• TASK TO COMPLETE: Write each line again exactly as it is, from the opening line of the records below through the one containing "Why this movie was taken", and add nothing.

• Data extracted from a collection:
-*-*-
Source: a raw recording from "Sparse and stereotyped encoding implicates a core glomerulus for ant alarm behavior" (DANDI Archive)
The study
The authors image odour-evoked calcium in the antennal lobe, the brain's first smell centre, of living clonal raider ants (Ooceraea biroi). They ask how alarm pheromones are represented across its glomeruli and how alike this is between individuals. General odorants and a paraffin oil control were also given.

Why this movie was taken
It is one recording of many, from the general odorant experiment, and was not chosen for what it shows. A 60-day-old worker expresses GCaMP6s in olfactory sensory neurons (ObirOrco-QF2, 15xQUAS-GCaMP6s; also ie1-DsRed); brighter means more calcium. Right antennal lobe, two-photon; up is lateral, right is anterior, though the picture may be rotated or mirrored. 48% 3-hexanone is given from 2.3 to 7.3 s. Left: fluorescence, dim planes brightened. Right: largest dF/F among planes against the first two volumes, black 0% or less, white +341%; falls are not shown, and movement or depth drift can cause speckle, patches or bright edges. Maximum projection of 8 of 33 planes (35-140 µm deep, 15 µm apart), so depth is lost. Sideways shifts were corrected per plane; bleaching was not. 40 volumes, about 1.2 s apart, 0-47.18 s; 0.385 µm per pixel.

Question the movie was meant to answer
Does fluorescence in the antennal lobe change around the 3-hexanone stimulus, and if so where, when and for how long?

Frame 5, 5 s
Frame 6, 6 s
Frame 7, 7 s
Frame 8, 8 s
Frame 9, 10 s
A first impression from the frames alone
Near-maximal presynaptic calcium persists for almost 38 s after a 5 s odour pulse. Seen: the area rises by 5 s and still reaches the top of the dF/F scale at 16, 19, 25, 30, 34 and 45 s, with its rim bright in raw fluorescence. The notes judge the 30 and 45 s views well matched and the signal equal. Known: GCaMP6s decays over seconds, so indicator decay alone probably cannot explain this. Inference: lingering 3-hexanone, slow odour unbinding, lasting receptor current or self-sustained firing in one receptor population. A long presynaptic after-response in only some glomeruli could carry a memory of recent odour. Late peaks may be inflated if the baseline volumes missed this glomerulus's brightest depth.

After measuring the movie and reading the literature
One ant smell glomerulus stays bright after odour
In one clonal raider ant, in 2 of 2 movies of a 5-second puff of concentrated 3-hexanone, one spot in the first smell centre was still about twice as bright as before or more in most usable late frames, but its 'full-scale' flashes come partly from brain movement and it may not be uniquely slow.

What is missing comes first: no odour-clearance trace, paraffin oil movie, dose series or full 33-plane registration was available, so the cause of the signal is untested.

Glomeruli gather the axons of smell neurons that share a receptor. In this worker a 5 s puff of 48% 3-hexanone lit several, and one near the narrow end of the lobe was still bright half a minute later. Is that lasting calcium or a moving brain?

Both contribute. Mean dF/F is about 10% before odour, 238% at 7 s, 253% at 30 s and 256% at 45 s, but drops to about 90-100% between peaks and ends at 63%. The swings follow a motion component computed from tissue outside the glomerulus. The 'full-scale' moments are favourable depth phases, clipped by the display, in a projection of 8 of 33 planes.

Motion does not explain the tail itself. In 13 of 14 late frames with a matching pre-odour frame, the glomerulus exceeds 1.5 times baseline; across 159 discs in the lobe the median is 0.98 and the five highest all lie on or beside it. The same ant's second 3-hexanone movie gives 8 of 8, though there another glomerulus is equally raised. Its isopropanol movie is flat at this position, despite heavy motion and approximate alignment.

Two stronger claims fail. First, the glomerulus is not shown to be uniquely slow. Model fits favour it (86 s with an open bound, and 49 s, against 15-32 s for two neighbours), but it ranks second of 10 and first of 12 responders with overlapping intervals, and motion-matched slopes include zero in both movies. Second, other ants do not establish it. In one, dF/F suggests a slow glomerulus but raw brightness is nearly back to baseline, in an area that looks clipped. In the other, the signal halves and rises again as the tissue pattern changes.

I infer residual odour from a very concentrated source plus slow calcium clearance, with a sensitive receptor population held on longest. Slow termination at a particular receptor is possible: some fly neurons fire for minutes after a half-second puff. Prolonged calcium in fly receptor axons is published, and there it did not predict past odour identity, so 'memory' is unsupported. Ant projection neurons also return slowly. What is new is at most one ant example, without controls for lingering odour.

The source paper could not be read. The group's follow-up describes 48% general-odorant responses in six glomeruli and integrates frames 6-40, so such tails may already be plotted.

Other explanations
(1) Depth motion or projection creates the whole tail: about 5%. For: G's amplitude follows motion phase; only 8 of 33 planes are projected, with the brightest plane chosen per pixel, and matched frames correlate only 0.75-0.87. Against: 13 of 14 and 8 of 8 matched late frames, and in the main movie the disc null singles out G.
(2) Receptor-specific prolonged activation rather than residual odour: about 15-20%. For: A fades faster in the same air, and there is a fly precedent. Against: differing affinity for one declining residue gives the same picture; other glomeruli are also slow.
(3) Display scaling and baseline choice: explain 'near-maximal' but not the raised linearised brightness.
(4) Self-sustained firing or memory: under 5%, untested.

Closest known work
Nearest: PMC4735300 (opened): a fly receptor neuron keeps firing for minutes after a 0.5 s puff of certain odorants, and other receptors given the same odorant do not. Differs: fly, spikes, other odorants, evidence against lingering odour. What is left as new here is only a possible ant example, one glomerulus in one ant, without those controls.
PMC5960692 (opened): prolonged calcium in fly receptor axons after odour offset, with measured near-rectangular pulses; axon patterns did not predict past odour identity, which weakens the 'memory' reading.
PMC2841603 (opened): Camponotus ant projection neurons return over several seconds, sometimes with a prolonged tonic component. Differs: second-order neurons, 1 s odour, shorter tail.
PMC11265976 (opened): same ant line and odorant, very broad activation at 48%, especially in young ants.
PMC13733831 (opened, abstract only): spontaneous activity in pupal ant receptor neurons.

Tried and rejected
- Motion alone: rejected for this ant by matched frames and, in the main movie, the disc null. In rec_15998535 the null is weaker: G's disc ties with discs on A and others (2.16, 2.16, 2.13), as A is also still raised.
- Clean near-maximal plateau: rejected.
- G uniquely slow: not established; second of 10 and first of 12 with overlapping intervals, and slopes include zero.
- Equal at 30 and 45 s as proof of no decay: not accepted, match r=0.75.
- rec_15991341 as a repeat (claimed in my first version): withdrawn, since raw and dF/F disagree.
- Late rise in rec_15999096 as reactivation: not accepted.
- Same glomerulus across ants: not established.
-*-*-
• SOLUTION:
Source: a raw recording from "Sparse and stereotyped encoding implicates a core glomerulus for ant alarm behavior" (DANDI Archive)
The study
The authors image odour-evoked calcium in the antennal lobe, the brain's first smell centre, of living clonal raider ants (Ooceraea biroi). They ask how alarm pheromones are represented across its glomeruli and how alike this is between individuals. General odorants and a paraffin oil control were also given.

Why this movie was taken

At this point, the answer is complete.